Abdullah Gürbüz Baba
Aşağıda yer alan Arabi´nin "Dürr-i Meknûn" adlı eserinden alınarak yorumlandı. Ama bu yorumlar günümüz çizgisine uyularak yapılmıştır.
Ulu Tanrı 18.000 alem yarattı. Birçok mahluk ile doldurdu. Kiminde melekler, kiminde türlü türlü mahluk vardır. O alemlerin birisi Zümrüd alemiydi. Onlar uça uça kendi alemlerinin hududuna geldiler ve başka bir aleme geçmeye karar verdiler. Havaya aktılar, süzüldüler, küreleri geçtiler ve geri dönmediler.

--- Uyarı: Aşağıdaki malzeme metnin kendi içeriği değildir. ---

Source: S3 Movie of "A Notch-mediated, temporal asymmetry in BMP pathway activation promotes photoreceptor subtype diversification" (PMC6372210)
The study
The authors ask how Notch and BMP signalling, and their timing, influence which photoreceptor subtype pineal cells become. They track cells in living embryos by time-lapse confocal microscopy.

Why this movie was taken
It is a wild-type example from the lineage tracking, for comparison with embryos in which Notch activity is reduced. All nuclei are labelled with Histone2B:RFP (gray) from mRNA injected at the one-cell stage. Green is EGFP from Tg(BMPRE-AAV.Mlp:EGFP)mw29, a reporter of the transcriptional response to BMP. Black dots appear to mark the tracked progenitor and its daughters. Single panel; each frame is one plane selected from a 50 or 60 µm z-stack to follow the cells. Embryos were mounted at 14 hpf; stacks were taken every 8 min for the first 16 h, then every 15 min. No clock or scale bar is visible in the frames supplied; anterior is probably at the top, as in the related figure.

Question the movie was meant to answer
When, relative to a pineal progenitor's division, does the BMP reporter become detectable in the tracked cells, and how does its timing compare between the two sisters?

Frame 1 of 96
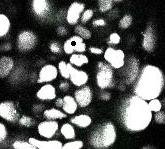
The zebrafish pineal gland forms at the dorsal midline of the forebrain, from progenitors that come at least partly from the neighbouring non-neural ectoderm (PMC7375831). These progenitors divide, and their daughters become photoreceptors or projection neurons. In earlier work on this gland, BMP and Notch regulated that choice (PMC4958332), with Notch acting between neighbouring cells to restrain the projection-neuron programme (PMC2761386). BMP receptors phosphorylate Smad1/5, which enters the nucleus with Smad4 and activates BMP response elements; here these drive EGFP. Because EGFP must be made and must mature, its appearance lags the signal, and its persistence means that a daughter can inherit it from its mother. Following one wild-type lineage should therefore show whether the response becomes detectable before or after division, and whether the sisters match.

The tracked progenitor is still a single marked cell, packed among other nuclei of the presumptive pineal region. Its histone-labelled nucleus is broad and indented, with no clear metaphase plate or separating chromatid sets, so it is probably in interphase, although the saturated label hides chromatin texture. No distinct BMP-reporter signal is visible in or around it. The response is thus absent or below detection, since bright histone signal could mask weak EGFP. The much larger nuclei to one side probably belong to overlying surface cells rather than pineal progenitors.

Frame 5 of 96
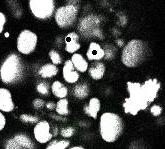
The progenitor divides before its BMP reporter becomes detectable. Its rounded nucleus condenses into a narrow chromatin bar, probably a metaphase plate seen edge-on. One stack later, about 8 minutes, two compact chromatin masses lie on either side of the plate's former position. Anaphase therefore fell within that gap, with the spindle pulling the sister chromatids apart oblique to the presumed anterior-posterior axis. The cell was thus probably already in G2 in the first frame. By now both sister nuclei are broadening, as expected when chromatin decondenses and the nuclear envelope re-forms.

Neither sister shows distinct BMP-reporter signal, and neither did the mother, so they inherited no detectable EGFP. This does not rule out Smad signalling in the mother, because EGFP production and maturation lag it. The sisters look alike so far, which says nothing yet about their fates.

Nearby, a large, probably superficial cell has knobbly, condensed chromatin, suggesting that it too is entering mitosis.

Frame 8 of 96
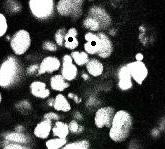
Both sisters have left mitosis and settled into interphase without a detectable BMP response. Over these three stacks, about 24 minutes, their chromatin stays decondensed in lobed nuclei that remain close neighbours, with no distinct EGFP in or around either. Any Smad-driven transcription is either absent or too recent to have produced enough mature EGFP to see above the histone label. A faint haze of reporter signal around a few nuclei farther away, probably posterior, hints that BMP response in the region is uneven, but it is near background.

The large, probably superficial cell does appear to complete mitosis. Its chromatin stays condensed for two stacks, then splits into two unequal-looking masses with ragged arms trailing toward each other, as in anaphase. By the next stack a smooth, lobed nucleus is probably re-forming in one daughter; the other is not identifiable in this plane. Its uneven appearance could reflect a tilted spindle or faulty segregation.

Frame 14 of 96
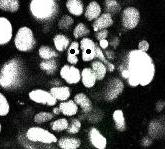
The BMP response becomes visible first in a neighbour, not in the tracked sisters. A nucleus just posterior to the pair carries weak EGFP over the last two stacks, and the nucleus touching it may be faintly positive too. Enough reporter has probably accumulated there to show above the histone label, although a shift in focal plane could also have revealed it. Both sisters remain without distinct EGFP more than 70 minutes after dividing, so if they receive BMP in the same surroundings, they have responded later or more weakly than this neighbour.

The sister nuclei draw closer together while their lobed outlines keep changing, which fits nuclei being moved and squeezed within a crowded, still-rearranging epithelium.

Proliferation continues around them: farther posterior and lateral, a cell's chromatin forms a ragged metaphase plate, then separates into two masses within one stack. The large superficial daughter keeps a rounded, notched nucleus, so it has returned to interphase.

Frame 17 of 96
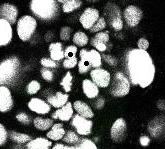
The BMP response is spreading through a mosaic of cells around the tracked sisters, but still not to the sisters themselves. The two touching neighbours just posterior to the pair both carry EGFP, and its persistence over several stacks makes a focal-plane artefact less likely. A more lateral nucleus goes from a faint reporter haze to a distinct signal, through EGFP accumulation, movement into the plane, or both. About 95 minutes or more after dividing, neither sister shows distinct EGFP. Cells this close probably share much of the available ligand, so differences in receptor activity, competence or onset time may explain the mosaic, although weak EGFP could be hidden by the histone label.

Another cell just posterior to the sisters enters mitosis without visible EGFP: its lobed nucleus rounds up, then within one stack condenses into a narrow, ragged chromatin bar, probably a forming metaphase plate. The sister nearer the reporter-positive neighbours now abuts another unmarked nucleus, so their merged outline is crowding, not division.

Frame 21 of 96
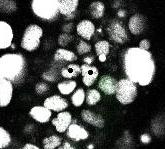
The BMP response has strengthened relative to the histone label in one neighbour, while both tracked sisters remain without distinct EGFP just over two hours after dividing. That posterior-lateral neighbour now shows clear reporter signal, probably from continued EGFP production and maturation, although its histone signal has also dimmed, which unmasks EGFP. The cell beside it stays only weakly positive. The more lateral positive nucleus fades along with its histone signal, so it probably left the plane rather than lost its response. Faint reporter haze at the edge of the nearer sister probably comes from this bright neighbour. The sisters' label has become grainier, so masking is now a weaker explanation for their lack of signal.

The cell just posterior to them completes its division: within one stack its plate gives way to two chromatin masses, which then enlarge into smooth neighbouring nuclei without visible EGFP. The tracked sister nuclei are distinct again from the unmarked nucleus that had crowded one of them, consistent with ongoing cell movement.

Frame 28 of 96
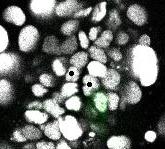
The BMP response intensifies in the neighbour touching the posterior sister, while both tracked sisters remain without distinct EGFP just over three hours after dividing. The neighbour's reporter signal now fills its nucleus and extends into the surrounding cytoplasm, as expected for untargeted EGFP that continues to accumulate. Its histone signal also rises early in the interval, so better focus probably contributes to the brightening. The second posterior neighbour turns clearly positive, then largely drops out of view, probably by leaving the plane. Weak reporter also appears in a few cells across the midline region, so the response is not confined to this local pair.

The sister beside the bright cell has reporter haze only along their contact, which probably belongs to that neighbour. The sister nuclei have shifted apart obliquely as unmarked nuclei crowd around them.

Anterior to them, another cell without visible EGFP forms a ragged metaphase plate, then probably divides into two small, compact nuclei.

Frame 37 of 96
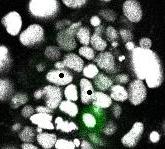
The BMP response now covers a small cluster of posterior neighbours and a new cell beside the posterior sister, yet neither tracked sister shows distinct EGFP about 4 h 20 min after dividing. Up to three positive nuclei share the posterior cluster before some leave the plane. EGFP around the remaining bright nucleus has intensified, consistent with continued synthesis and maturation, though focus may contribute. The cell lateral to the posterior sister becomes weakly positive and stays so over several stacks, so BMP-responsive cells now lie on two sides of it.

As the positive cluster shifts posteriorly, the haze along that sister's edge largely disappears, supporting its origin in the neighbour. The sisters separate further and elongate differently, one along the presumed anterior-posterior axis and the other across it, probably reflecting local packing rather than fate.

Among the EGFP-negative cells, a large posterior nucleus becomes knobbly, then condenses into a ragged chromatin bar, probably approaching metaphase.

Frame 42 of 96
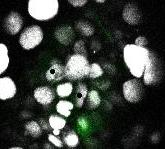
The first hint of a difference between the sisters appears about five hours after their mother divided. The anterior sister carries a faint reporter tint in and around its nucleus in the last stack, possibly foreshadowed over the previous two, while the posterior sister remains without distinct EGFP. This may be the start of a BMP response, but the signal is close to background, and the anterior sister's dimming histone label would itself unmask weak EGFP. The posterior sister's label dims too, without revealing a similar tint.

The unmarked cell abutting the posterior sister gradually becomes clearly positive. That sister therefore lags despite having responding neighbours, which argues against simple lack of nearby BMP, although its competence or Notch state cannot be read here. In the bright posterior neighbour, EGFP now outshines fading histone label, partly because the plane has changed.

The cell with the ragged posterior chromatin bar probably divides. Within one stack the bar gives way to a smooth mass on one side and a small, cleft mass on the other, and the smaller one swells into a smooth nucleus over the next two stacks, as a re-forming daughter nucleus would. Neither mass carries visible EGFP, though saturated histone label could hide a weak signal.

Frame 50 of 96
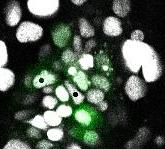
The sisters have now diverged: the anterior sister mounts a clear BMP response, while the posterior one still shows no distinct EGFP about six hours after their mother divided. The anterior sister's tint persists, becomes unmistakable by about 5.5 hours and then strengthens through its nucleus. Its histone label brightens at the same time, so unmasking by a fading label cannot explain the rise, although better focus may contribute. This supports reading the earlier faint tint as the onset of its response.

The posterior sister stays in good focus without matching EGFP, although it is squeezed into a slender, oblique wedge between responding cells. Similar local BMP might therefore be read differently by the two sisters; unequal Notch activity is one possible cause, but it is not measured here.

More cells anterior and lateral to the pair also become positive, and the bright posterior neighbour keeps strong EGFP in nucleus and cytoplasm. Small, compact bright bodies beside some positive cells could be fragments of dying cells.

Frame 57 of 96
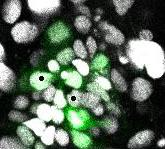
The sisters' difference in BMP response now looks stable: the anterior one keeps its reporter, while the posterior one still shows no distinct EGFP about seven hours after their mother divided. EGFP fills the anterior sister's nucleus and shows more clearly around it, probably in cytoplasm, consistent with continued accumulation. The posterior sister's nucleus changes from a slender wedge to a rounded shape and stays gray, with only slight tint at its border with the bright neighbour, so its earlier squeezed shape does not explain the lack of signal. Its mark doubles for one stack, but no second nucleus follows, so I see no division.

That strongly positive neighbour spreads EGFP through an elongated cytoplasm that tapers laterally over the last stacks. This may be a growing process, although overlap with a second positive cell, or a plane shift, could produce it. Cells posterior and anterior-lateral to the pair also brighten, so the response keeps building around a sister that still lags.

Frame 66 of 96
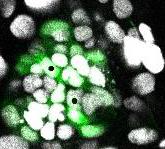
The BMP response builds up across the gland, and the posterior sister now probably begins to join it about eight hours after its mother divided. The anterior sister keeps EGFP in its nucleus, and stronger signal now lies beside it on the side facing the gland's interior. This is probably its own cytoplasm, though cells are packed too tightly to draw its border. Reporter also fills more of the space between anterior nuclei, as expected when untargeted EGFP accumulates in many responding cells, though focus may add to this.

The posterior sister still looks mostly gray through repeated shape changes, but its faint tint creeps upward. It is strongest where the nucleus touches the bright neighbour, yet the half facing away from that neighbour also gains signal, from about 5% to about 10% of its brightness, while several gray nuclei in the gland stay near 2%. Glow from adjoining cytoplasm therefore explains only part of it. The last stack matches the level at which the anterior sister first looked clearly positive, at about 5.5 hours, so this is a tentative onset.

The bright neighbour's taper now leads to a separate elongated, reporter-positive cell, so overlap probably explains at least part of what I suggested was a growing process.

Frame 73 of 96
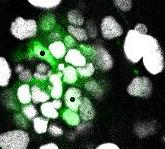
The posterior sister now mounts its own BMP response, which spreads through its nucleus by about nine hours after its mother divided. Its tint persists in successive stacks and extends into the half facing away from the bright neighbour, where it grows to roughly 15-20% of the brightness, while some gray nuclei elsewhere in the gland stay near background. This strengthens my tentative onset at about eight hours. Measured at equal strength, the posterior sister trails the anterior one by roughly three hours, so the sisters differ in timing rather than in whether they respond at all. A positive neighbour still overlaps its posterior end and may add some signal there.

The anterior sister stays ahead in the last stack: EGFP now outshines its fading histone label and fills an elongated cell tapering toward the gland's interior. This supports my reading of the adjacent signal as its cytoplasm. In the pineal organ of another fish, salmon, photoreceptors extend outer segments into the lumen (PMC13243063), so it may be polarising, although the plane has also shifted.

The elongated positive cell moves in and rounds up beside the posterior sister, supporting overlap rather than a growing process.

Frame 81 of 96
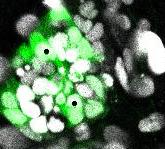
The posterior sister sustains its BMP response about ten hours after its mother divided. EGFP persists throughout its nucleus in successive stacks, varying with the plane rather than clearly rising, so the response was already established at the start of this interval. The positive neighbour still presses against its posterior end, so some signal there may be shared. Both sisters therefore respond after division, the posterior one roughly three hours later.

The anterior sister remains positive, its nucleus rounder and its histone label stronger as the plane changes. Its bright taper toward the gland's interior persists for most of the interval, which supports an apical extension, though membranes are not labelled.

Reporter-positive cells now form a sharper-edged domain, including elongated cells along its border, against largely EGFP-negative nuclei outside. Abrupt plane changes reveal some of these cells, but their number suggests widespread response within the gland. A gray nucleus beside the posterior sister shows no distinct EGFP, so the response may still be uneven.

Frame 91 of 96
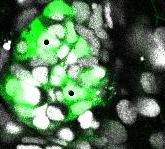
Both sisters now sustain a BMP response about 11.5 hours after their mother divided, and the gap between them has narrowed. The posterior sister keeps EGFP in its nucleus and gains a clearer surrounding rim, probably cytoplasm filling as EGFP accumulates. The positive neighbour that overlapped its posterior end separates into a distinct elongated nucleus, yet the sister stays positive, so its signal is largely its own. Saturated labels prevent a firm comparison of levels, but the later onset clearly did not prevent a response.

Strong reporter persists and broadens beside the anterior sister. This signal lies along the border of the positive domain, so my reading of an apical taper toward the gland's interior is doubtful; neighbouring cytoplasm may contribute.

The gray nucleus next to the posterior sister shows no distinct EGFP through most of the interval, amid bright neighbours. The response therefore remains uneven, possibly reflecting different competence or fate. Neither sister divides.

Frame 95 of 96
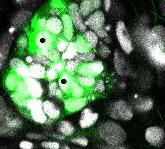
Both sisters hold their BMP response about 12 hours after their mother divided, with little new change. The anterior sister keeps EGFP in a rounded nucleus, with stronger reporter beside it along the border of the positive domain. The posterior sister's nucleus shifts toward the gland's interior and stays positive, but another EGFP-positive nucleus emerges against its posterior-lateral side. I see no chromatin condensation, so this is probably a neighbour coming into the plane rather than a division; overlap again blurs how much signal belongs to the sister.

The response remains mosaic: flattened gray nuclei between the sisters, and a nucleus posterior to them with dark surroundings, show little or no EGFP. These cells may have different fates or competence, but no fate marker tests this.

In this wild-type lineage, the reporter thus becomes detectable only after division: faintly at about five hours and clearly by 5.5 in one sister, and at a matching level only at about eight hours in the other. Unequal Notch activity could explain the delay, though EGFP lag leaves the true onset of signalling earlier and unknown.

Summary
In the developing pineal gland, BMP receptors activate Smads. These enter the nucleus and switch on target genes, here including an EGFP reporter that lags signalling while the protein accumulates and matures. The tracked progenitor shows no distinct EGFP before it divides in frames 3–4, about half an hour into the movie (times assume 8-minute intervals throughout). Its daughters return to interphase, also without detectable EGFP, while posterior neighbours become positive from about frames 13–17. As the response spreads cell by cell, unmarked nuclei come to lie between the sisters.

The anterior sister gains a faint tint about five hours after division (frame 42) and is clearly positive by about 5.5 (frames 45–46). The posterior sister stays nearly gray beside responding cells, with a weak tint that rises slowly, reaches the same level at about eight hours (frame 66) and fills its nucleus by about nine (frames 71–73). Both remain positive at about 12 hours (frame 95), within a broad reporter-positive domain that still contains gray nuclei. Neither sister visibly divides again.

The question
The movie answers this partly: the order is clear, the exact onsets are not. The reporter becomes detectable only after division: frame 1 shows no distinct EGFP in the progenitor, and frame 17 none in either sister. The anterior sister leads, with a faint signal at frame 42 and a clear one by frame 46. The posterior sister matches that clear level at about frame 66, roughly three hours later, and its signal lasts. Both are positive in frame 95.

EGFP lag, saturated histone label, plane changes and overlapping neighbours blur both onsets, so BMP signalling itself could begin earlier, even before division. In the paper's Notch-reduced movie the marked progenitor and both new daughters already carry reporter, but that gland is partly positive from the start, so the movies may not be stage-matched. One lineage, without Notch or fate markers, cannot establish cause or typical timing.

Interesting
1. The sister nuclei separate, with other nuclei between them by frame 42, before their reporter levels clearly diverge. If Notch delays one sister, its signalling partner may be another neighbour, or sister contact may act early. The nuclear separation is clear; loss of cell contact is unknown. Membrane labelling with a live Notch reporter would test this.

2. The posterior sister lags for hours beside strongly positive cells (frames 42–65). This suggests that cells differ in competence, or in BMP exposure at very short range. I am fairly confident of the lag, less so of its cause. A live Smad sensor, or phospho-Smad1/5 staining of tracked cells, would separate late signalling from slow reporter output.

3. Gray nuclei persist inside the positive domain at frame 95. They could be future projection neurons, other cell types or late responders. The mosaic is clear, though saturated histone label may hide weak EGFP in some cells. Longer tracking followed by photoreceptor and projection-neuron markers would distinguish these.

Yorum: Galaktik yolculuk daha iyi anlatılabilir mi? Kimbilir ne zaman geri dönecekler. Kimler mi? Bilmiyoruz ama belki de geldiler..
Süleyman´ın tahtı bir acayipti. Uzunluğu üç mildi. Sağ ve sol yanlarında 12.000´er kürsü vardı, buralardaki kızıl altın ve gümüş sandalyelere bilginler otururdu. Süleyman´ın bulunduğu kürsü, dört arşın (2.72 m.) büyüklüğündeydi. Kürsüde altından ve gümüşten yapılmış kutsal kitaplardan dersler veren oniki hoca vardı. Seslerini Süleyman´ın kulağına rüzgar ***ürürdü. Tahtı da rüzgar ***ürürdü. Rüzgar dört tarafından eser, tahtı ağır ağır kaldırırdı. Tahtın üzerinde sırçadan bir ev vardı ve daha onun üzerinde iki altın aslan duruyordu. Süleyman ne zaman ayağını tahta bassa, taht çevrilirdi. Aslanlar ayağa kalkar, pençelerini açarlar, kuyruklarını yere vururlardı. Süleyman ne zaman kürsüye binse, güneş yüzlüler inciler ve ateşler saçarlardı.
Yorum: Tüm anlatılanları elektromanyetik aygıtlara dönüştürün. Altın ve gümüşleri de titanyum veya diğer elementler olarak kabul edin. Ne görüyorsunuz?